The Philosophy, in short, is:

5.2    Significance of the vector method

Finally, we discuss the significance of the vector method used in Sec. 3.2, Sec. 3.3 and Sec. 3.4 to obtain the desired results. An element of an arc can be written in the form of a tensor: ds² = g_ij dxⁱ dx^j  .This tensor is called a metric tensor because all the metric properties of space should be completely determined by this tensor. Success of a curved space multidimensional analysis very much depends upon the intelligent choice of the metric tensor and this may not easily enlighten us about the geometrical aspects of the physical problem. However, an incremental displacement vector  ds = ε _i dxⁱ   corresponding to this multidimensional metric can be written in terms of basis vectors such that,  g_ij = ε_i . ε_j   . The basis vector symmetry condition is true for zero torsion condition. Suitable conditions will have to be written if we wish to study non-zero torsion situations. In Section 3, we have shown that the Riemann-Christoffel tensor is related to the second partial derivatives while the Bianchi identity is related to the third partial derivatives of these basis vectors. Describing the classical vectors encounters various geometrical difficulties (Sec. 2.2, Sec. 2.3, Sec. 4). The standard general relativity has tried to overcome these difficulties by (Sec. 5.1) redefining the vector as a local vector but this definition also raises some new concerns.  But, note that, the vector method, based on the classical incremental vectors gives all the desired mathematical results including various identities, similar to the conventional tensor analysis based on scalar components of tensors.
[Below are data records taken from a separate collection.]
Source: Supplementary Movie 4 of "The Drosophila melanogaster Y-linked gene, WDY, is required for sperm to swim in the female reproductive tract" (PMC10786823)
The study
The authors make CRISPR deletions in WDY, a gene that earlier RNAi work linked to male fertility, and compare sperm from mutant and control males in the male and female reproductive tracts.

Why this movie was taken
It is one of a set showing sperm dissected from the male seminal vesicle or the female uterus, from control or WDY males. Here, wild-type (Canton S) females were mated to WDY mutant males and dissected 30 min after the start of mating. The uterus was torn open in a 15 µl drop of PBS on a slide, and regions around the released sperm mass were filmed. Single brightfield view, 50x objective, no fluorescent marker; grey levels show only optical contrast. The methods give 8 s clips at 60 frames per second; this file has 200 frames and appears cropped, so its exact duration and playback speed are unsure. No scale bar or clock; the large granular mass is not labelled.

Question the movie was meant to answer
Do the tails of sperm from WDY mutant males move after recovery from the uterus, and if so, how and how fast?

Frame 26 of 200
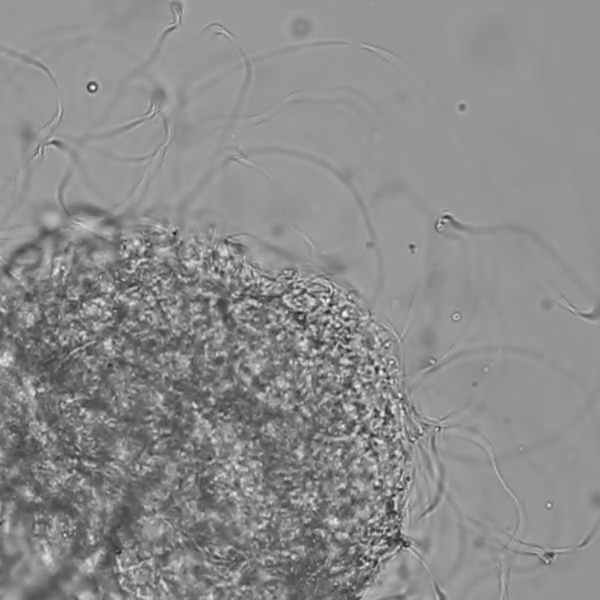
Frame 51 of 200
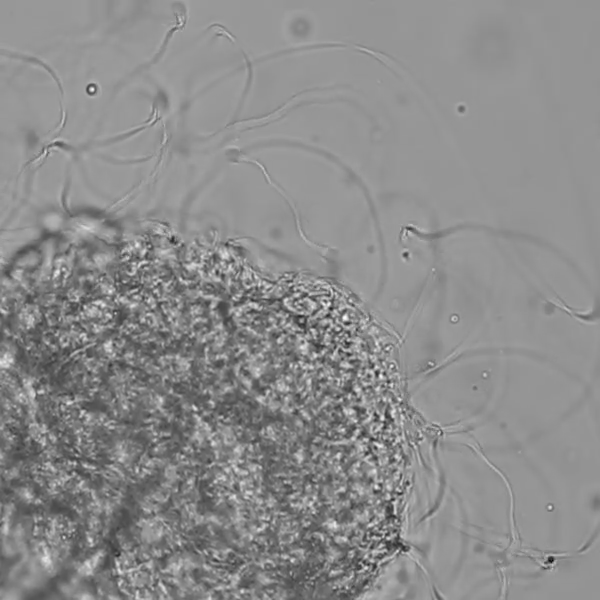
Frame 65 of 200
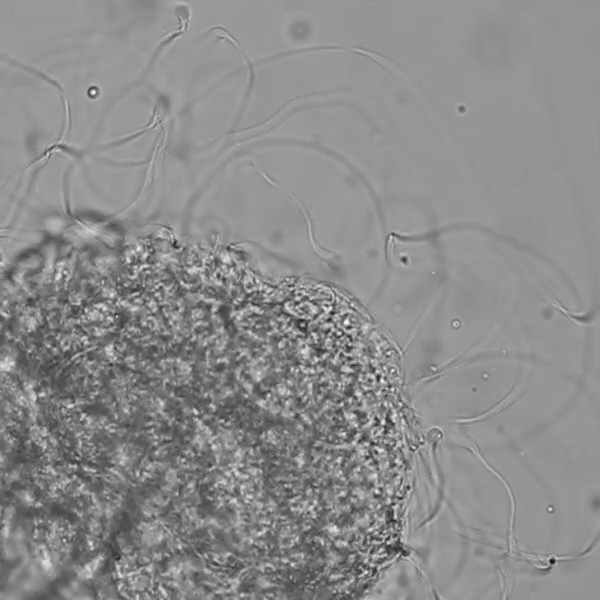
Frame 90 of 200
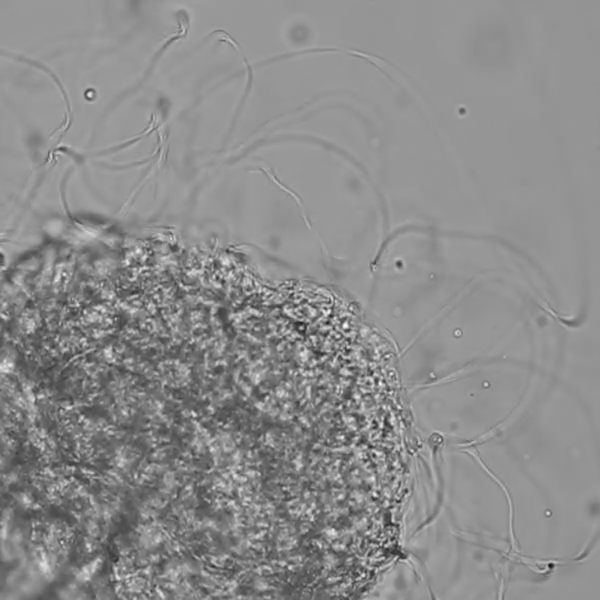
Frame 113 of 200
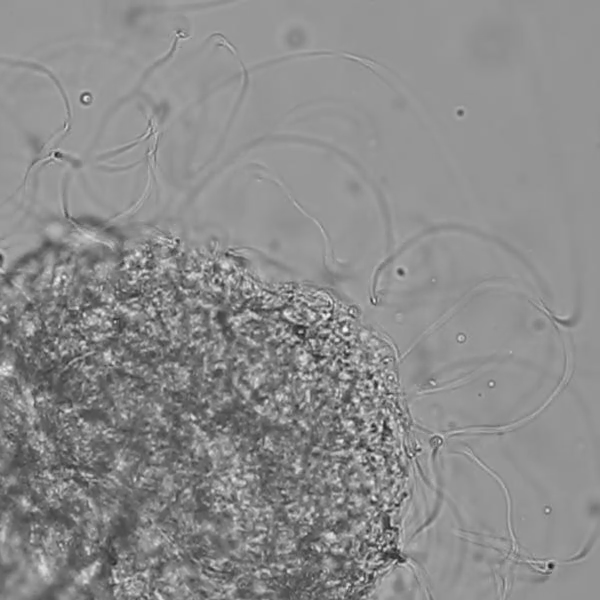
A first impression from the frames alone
One tail stretch fires isolated bends at uneven intervals while the fold at its far end keeps a steady rhythm. Four single bends travel away from the mass near frames 16-30, 65-80, 98-112 and 171-187, with the tail nearly still between them. The lower-right fold cycles about every 12 frames through these pauses. If both belong to one flagellum, a regular oscillator sits beside a stretch that only passes a bend occasionally, so bends may be generated but fail to propagate. That would separate initiation from propagation as the step affected by WDY. It is a guess: the fold could belong to a crossing tail, and controls may also pause.

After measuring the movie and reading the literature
Stop-start tail bends occur in controls too
One sperm tail from a WDY mutant male bends only four times at uneven intervals, but a tail from a control male does almost the same, and the steadily beating fold beside the mutant tail is probably a different tail crossing it.

Two tests decide this finding: does the slow stretch belong to the same tail as the steady fold, and do control tails pause as well? The first points against one shared tail, though it could not be completed below the crossing. The second came out against a WDY effect.

The timing is real. In one tail, four bends in 200 frames travel away from the mass, with near-stillness between them. Release times are 48, 32 and 74 frames apart. The fold cycles every 11.7-12.0 frames throughout.

The anatomy is not as described. At frames 170-184 the crossing tails separate enough to follow by eye. The strands that make the fold run on to the left, while the slow stretch crosses them and continues downward as a blurred band. In the one event clear enough to test, the strand leading to the fold did not follow the stretch (r no stronger than -0.30). The stretch itself tracked well only to just inside the crossing (r=0.92 at y=542), and tracking failed lower down, so its onward path is a visual judgement. Before about frame 130 the crossing is ambiguous. A strand beating every 7 frames lies below, and I could not decide whether it belongs to the slow tail.

In the control seminal vesicle movie, one out-of-focus tail also makes four isolated bends, near frames 32, 98, 142 and 180, seen along much of its visible length. The control uterus movie has a weaker candidate with two dips. These were read from kymographs because the automatic tracker jumped between tails. With one clip per condition I make no claim about how often pausing occurs in each genotype. But isolated bends do not require loss of WDY.

Why a tail pauses is untested. The travelling S-shape suggests activity in the tail and not a simple tug from the mass. Contact at the crossing may play a part; phase tests on four events gave conflicting answers.

The paper measured only the fastest, unentangled tails and states that every mass holds tails beating at a range of frequencies. Its Fig. 3 gives one frequency per tail. Pauses were not described in the passages read. Bend formation without propagation is known in Ciona sperm with calaxin inhibited, shown on single flagella. What remains here is small: some slow tails in these preparations, mutant or control, bend in a stop-start way. The clip does not separate initiation from propagation, and does not link either to WDY.

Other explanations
1) One flagellum with a steady oscillator at the fold and a stretch that seldom conducts: about 0.05. For: strands seem to merge in many frames. Against: checks.
2) One flagellum continuing into the downward segment at (505,580), which beats every 7 frames (8.5 Hz if 60 fps): about 0.1. For: the pale band leads towards it at frames 175-180. Against: several strands in different focus, continuity unresolved; tracking failed there.
3) Passive tugs by the mass or contact at the crossing: about 0.15. For: event times cluster in fold phase for some readouts (best R=0.95, p=0.008, uncorrected). Against: other readouts give R as low as 0.17, with 20 tests on 4 events; the shape is a travelling S-bend. Contact triggering not excluded.
4) Pauses specific to WDY: about 0.05. Against: control tail in a check. No rate comparison by genotype was possible (1 clip per condition).
5) Drift, focus or frame artefact: about 0.02; events are local and fast against slow drift.

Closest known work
PMC10786823 (source, opened): same clip; slow WDY beating and a range of frequencies; no timing within a tail. Nearest for this material.
PMC10061002 (opened by keyword): in Ciona sperm with calaxin inhibited at high calcium an initial bend forms but does not reach the tip. Nearest for the idea; shown on single demembranated flagella, whereas here it is not shown. 
PMC3098850 (opened): amo mutant Drosophila sperm do not raise beat frequency in the uterus; similar assay, frequency only. 
PMC12059139 (opened by keyword): dTSSK2 mutant Drosophila sperm, same kymograph method, fastest tails only. 
PMC4113993 (abstract only): flagella coupling through fluid in Volvox.
Left as new: only that slow tails in these clips can pause between bends, in one mutant and one control example.

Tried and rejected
Pixel-wise regression on fold rhythm and events scored near zero even on the visible fold and stretch, so it is not counted as a negative. Kurtosis and frequency maps could not separate pauses from tails entering a pixel. Phase-locking depended on the readout. Automated bend speed was unreliable. Tracking below y=542 failed. Automatic excursion lists in other movies jumped between lines (control uterus after frame 80-135, control seminal vesicle) and are not used as counts; the kymograph images are.

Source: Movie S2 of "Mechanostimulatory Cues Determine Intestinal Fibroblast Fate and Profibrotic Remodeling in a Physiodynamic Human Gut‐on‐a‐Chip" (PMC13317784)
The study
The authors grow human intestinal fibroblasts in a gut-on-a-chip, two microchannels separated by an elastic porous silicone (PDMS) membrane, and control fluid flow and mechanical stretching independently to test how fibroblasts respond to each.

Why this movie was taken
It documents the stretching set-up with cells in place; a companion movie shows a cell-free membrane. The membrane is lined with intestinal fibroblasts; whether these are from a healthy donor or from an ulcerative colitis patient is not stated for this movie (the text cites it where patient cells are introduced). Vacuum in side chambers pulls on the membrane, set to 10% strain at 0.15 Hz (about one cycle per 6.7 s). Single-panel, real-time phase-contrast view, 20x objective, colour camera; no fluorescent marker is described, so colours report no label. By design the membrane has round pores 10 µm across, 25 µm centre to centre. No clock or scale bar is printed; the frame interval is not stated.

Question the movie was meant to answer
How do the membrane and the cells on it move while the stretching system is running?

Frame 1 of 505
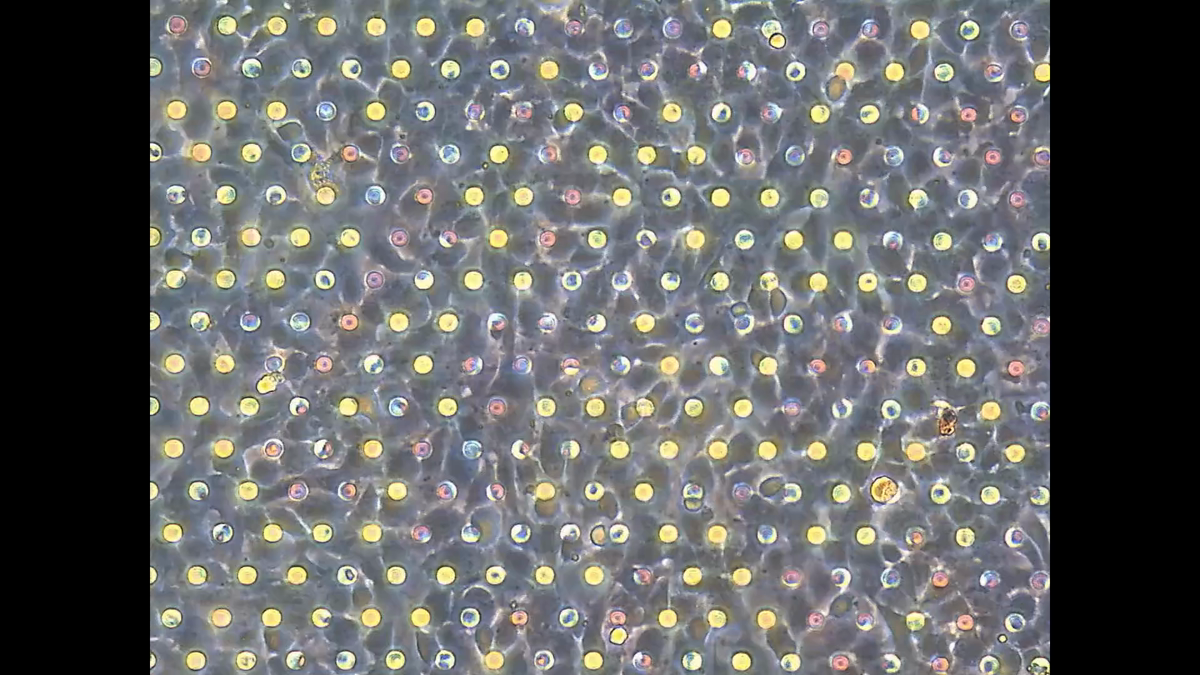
The system is a living sheet of human intestinal fibroblasts attached to an elastic, porous PDMS membrane. In the gut wall these cells build and remodel the matrix beneath the epithelium and are repeatedly deformed by peristalsis. From work in other fibroblasts, integrin adhesions couple the substrate to contractile actomyosin, so stretch can alter cell alignment, signalling and matrix production. Here, side-chamber vacuum supplies that stretch independently of flow, and the movie tests whether the cells follow the membrane through each cycle.

The fibroblasts now form a nearly continuous layer: thin, dark cell bodies meet along phase-bright, branching borders, with no obvious common orientation. They span the spaces between pores and apparently many pore mouths. Some pores look clear while others have uneven contents, probably because cell edges, processes or trapped material cover them differently, although focus and refraction could contribute. A few granular, refractile bodies sit on the layer, probably rounded or dying cells or debris.

The pores are round and their staggered rows are close to a regular hexagonal lattice, so if the design is hexagonal, the membrane is near rest rather than at 10% strain. One frame cannot establish the phase of the cycle or any cell response.

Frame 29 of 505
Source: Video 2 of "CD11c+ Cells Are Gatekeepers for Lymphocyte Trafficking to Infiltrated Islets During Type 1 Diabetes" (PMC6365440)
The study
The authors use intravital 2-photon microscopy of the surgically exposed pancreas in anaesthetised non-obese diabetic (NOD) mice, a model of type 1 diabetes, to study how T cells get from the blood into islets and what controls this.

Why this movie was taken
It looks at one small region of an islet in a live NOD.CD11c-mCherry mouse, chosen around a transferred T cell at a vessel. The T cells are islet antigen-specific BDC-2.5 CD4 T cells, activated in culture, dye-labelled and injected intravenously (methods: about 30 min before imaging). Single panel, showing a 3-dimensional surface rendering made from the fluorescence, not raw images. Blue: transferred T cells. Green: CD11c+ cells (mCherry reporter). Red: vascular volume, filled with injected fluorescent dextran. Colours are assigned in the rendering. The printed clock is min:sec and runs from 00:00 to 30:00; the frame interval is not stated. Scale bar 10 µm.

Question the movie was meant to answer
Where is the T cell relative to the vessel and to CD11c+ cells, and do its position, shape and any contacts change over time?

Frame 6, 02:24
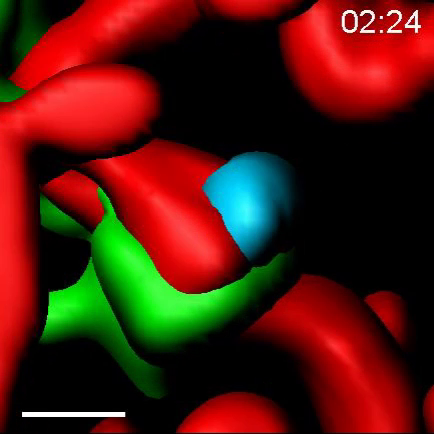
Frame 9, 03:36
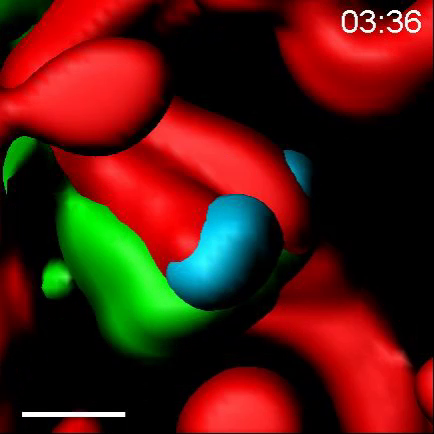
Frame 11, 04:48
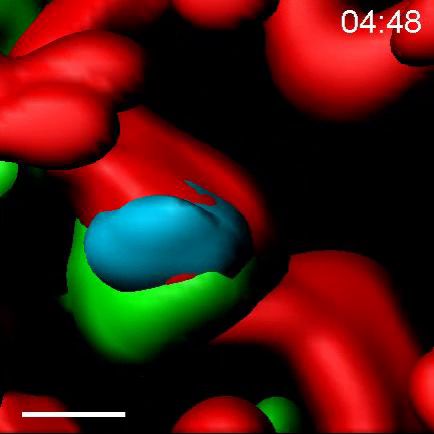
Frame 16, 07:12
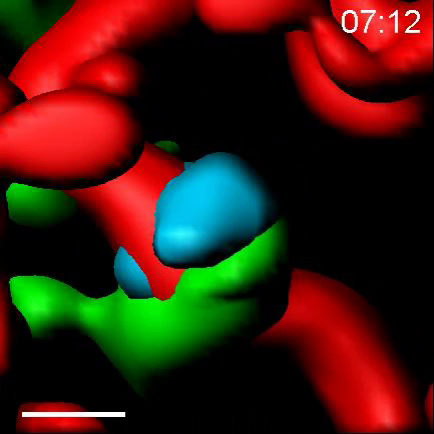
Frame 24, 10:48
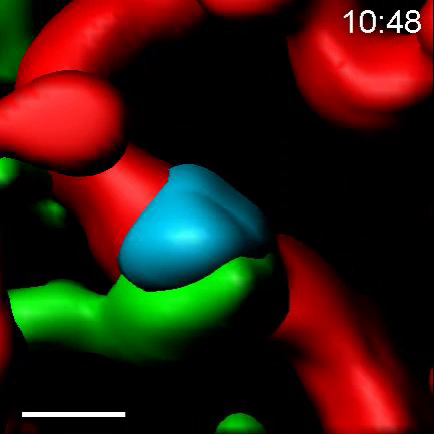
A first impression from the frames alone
The vessels return to nearly the same pose while the T cell is in a different place, giving a built-in control for drift and depth. Seen: some time points look closely alike in their vessels. At 04:48, 12:00 and 20:24 two stacked vessel lobes lie upstream of the column. At 02:24, 13:12, 15:36 and 19:12 the same long side vessel is in view. Within the first set the T cell lies long over the CD11c+ cup, then compact in the gap, then bilobed toward the far end. Within the second set it is in the gap, over the CD11c+ body, in the gap, then over the body again. Inference: tissue motion and depth shifts alone should return the T cell to the same place when the vessels return, so much of the shuttling is probably the cell's own displacement. This is stronger evidence than frame-to-frame drift subtraction. Only one volume appears about every 72 s and the cell reverses on nearly that scale, so its real path and speed are undersampled.

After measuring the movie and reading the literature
Matched vessel views do not settle T-cell shuttling
In one live mouse islet movie, the visible part of a T cell lodged at a small vessel lies 5–14 µm apart in 8 of 9 pairs of views said to show the vessels in the same pose, but this drawn-surface movie cannot show whether the whole cell moved or a different part of it was exposed; a test less affected by hiding finds only about 1.5–4 µm.

The deciding test, 3D registration of raw stacks with hidden cell volume included, cannot be run: only an opaque surface rendering exists. My own attempt to show that hiding explains the jumps failed its control. What follows concerns one T-cell object in one movie.

The idea was that vessels return to the same pose, so a passively carried T cell should return with them. The movie has 26 volumes at 72 s. The two-lobe views (04:48, 12:00, 20:24) match well, ranks 4, 45 and 48 of 325 pairs. The side-vessel views match less well, ranks 28–185, and worse near the cell. In 8 of 9 claimed pairs the exposed T-cell centre differs by more than 5 µm, up to 13.9, while vessel landmarks are off by 0.3–3.6 µm. The observation is therefore there, most securely in 3 pairs.

Whether the cell itself moved is less clear. It sits among surfaces that may cover it. In the gap as little as 30–56 µm² is exposed; over the CD11c+ body, about 100–120; area and position are tightly linked (rho −0.78). A centroid of the exposed part can jump without the cell moving.

A measure less sensitive to hiding asks how far the cell reaches into space that is empty in the partner view. It does so by 1.6–4.0 µm in 6 of 9 claimed pairs, more than the vessel column; the other 3 pairs go the other way. Among the best vessel matches the T cell exceeds the column in 14 of 16. But the CD11c surface exceeds the T cell in 15 of those 16, so local surface change is not special to the T cell.

Across all views vessel pose fails to predict T position (rho −0.10) though it predicts CD11c position (−0.36). Within gap-side or body-side views, pose does predict it. This suits either a cell switching between two sites, each carried by tissue, or exposure alternating between two ends of one cell. I slightly favour a lodged, shape-changing cell with a few µm of local movement and inflated jumps (48%) over true 8–14 µm shuttling (32%).

The paper calls the cell arrested and shows three times when it is near the gap. T-cell crawling in vessels at such speeds or faster is known in kidney and spinal cord. The undersampling caution is fair: steps reverse about as often as chance. Matched poses are a useful check here, but I did not find them stronger than proper drift correction.

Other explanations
1. Real whole-cell shuttling between two sites over 8–14 µm (about 32%). For: pooled over all 26 views pose does not predict T position (rho −0.10, p 0.29), while it predicts CD11c position (−0.36, p 0.002); yet within gap-side or body-side views it does. That pattern fits a cell carried by tissue at each site and switching between them. At 13:12 and 24:00 a blob of whole-cell size (97, 82 µm²) is at the body while the gap shows red. About 4.6 µm/min is ordinary. Against: empty-space test finds at most 4 µm in the claimed pairs; the same pattern could arise if exposure switches between two ends.
2. Tissue motion, depth shift or stack distortion alone (about 12%). For: a volume can take up to 72 s; islet protocol voxels about 1 × 1 × 3 µm; side-vessel matches are loose; CD11c surface changes as much. Against: T exceeds column in 14 of 16 best pairs; 04:48/20:24.
3. Two T cells exposed in turn (about 8%). For: separated blobs in several views. Against: total exposed area never exceeds 121 µm²; the paper calls it one cell.
4. Dextran refilling a lumen the cell left: gap red 86–100% at 13:12, 20:24, 24:00, but over 21 views red filling does not track T position (rho −0.28, p 0.21). Not supported.

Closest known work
Nearest: PMC5821889 (opened in part): effector CD4 T cells in kidney glomerular capillaries are static or crawl at about 9 µm/min, dwell about 13 min, and contact MHCII+ cells. Same: intraluminal T-cell movement beside an antigen-presenting cell. Differs: organ; intravascular monocytes. Left as new, if real: confined back-and-forth movement of one islet T cell called arrested.
PMC6365440 (source, opened in part): same cell, called arrested, no shuttling analysis.
PMC5387098 (opened in part): spinal cord vessels; crawling at 8–15 µm/min with and against flow, distinguished from arrest.
PMC3009738 (opened in part): pancreas two-photon; breathing artefact and drift corrected before tracking; no pose matching.
PMC7187339 (opened in part): review; non-rigid registration can cancel or create local changes.
PMC5778106 (opened in part): pancreas CD4 T cells, islet mean about 3.5 µm/min, arrest below 3 µm/min; not analysed in the lumen in passages read.
Eight searches of an open subset found no recurring-pose control for an intravascular islet T cell; weak evidence of absence.

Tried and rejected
1. Exposure-dependence as proof of occlusion. At area cuts of 80, 90 and 95 µm² pose predicts T position (rho −0.35, −0.44, −0.55) and random subsets rarely do so (0.4%), but cuts of 60–75 are not significant, and the least-exposed 15 views give −0.44, high-x views −0.35 to −0.76. The 10 least-exposed views give −0.03. The effect comes with any subset from one end of the position range, so I dropped the causal claim.
2. Far-field vessels predicting T x by leave-one-out: R² −0.03, but positive controls reached only 0.20–0.22 and one failed; uninformative.
3. Dextran refill: p 0.21.
4. Fraction of T over empty background: CD11c scores higher (medians 0.148, 0.085).
5. Step reversals 14 of 24, near the chance two thirds; lag-1 autocorrelation 0.32: no rhythm shown.
6. Dark ovals on the cell at 19:12 and 20:24: clipping, hole or shading, unresolved.

A vector analysis is inherently superior to a scalar analysis as a vector has both magnitude and direction. This vector method, based on a classical geometrical picture, is an easier mathematical alternative to the tensor analysis in the curved multidimensional space and also throws light on the geometrical complications, if any, in describing such curved space. This method is generic in nature as it can be applied to any metric of any dimensions. We can also establish relationship between the three-dimensional Lagrangian method and the four-dimensional Geodesic analysis, both giving the same results.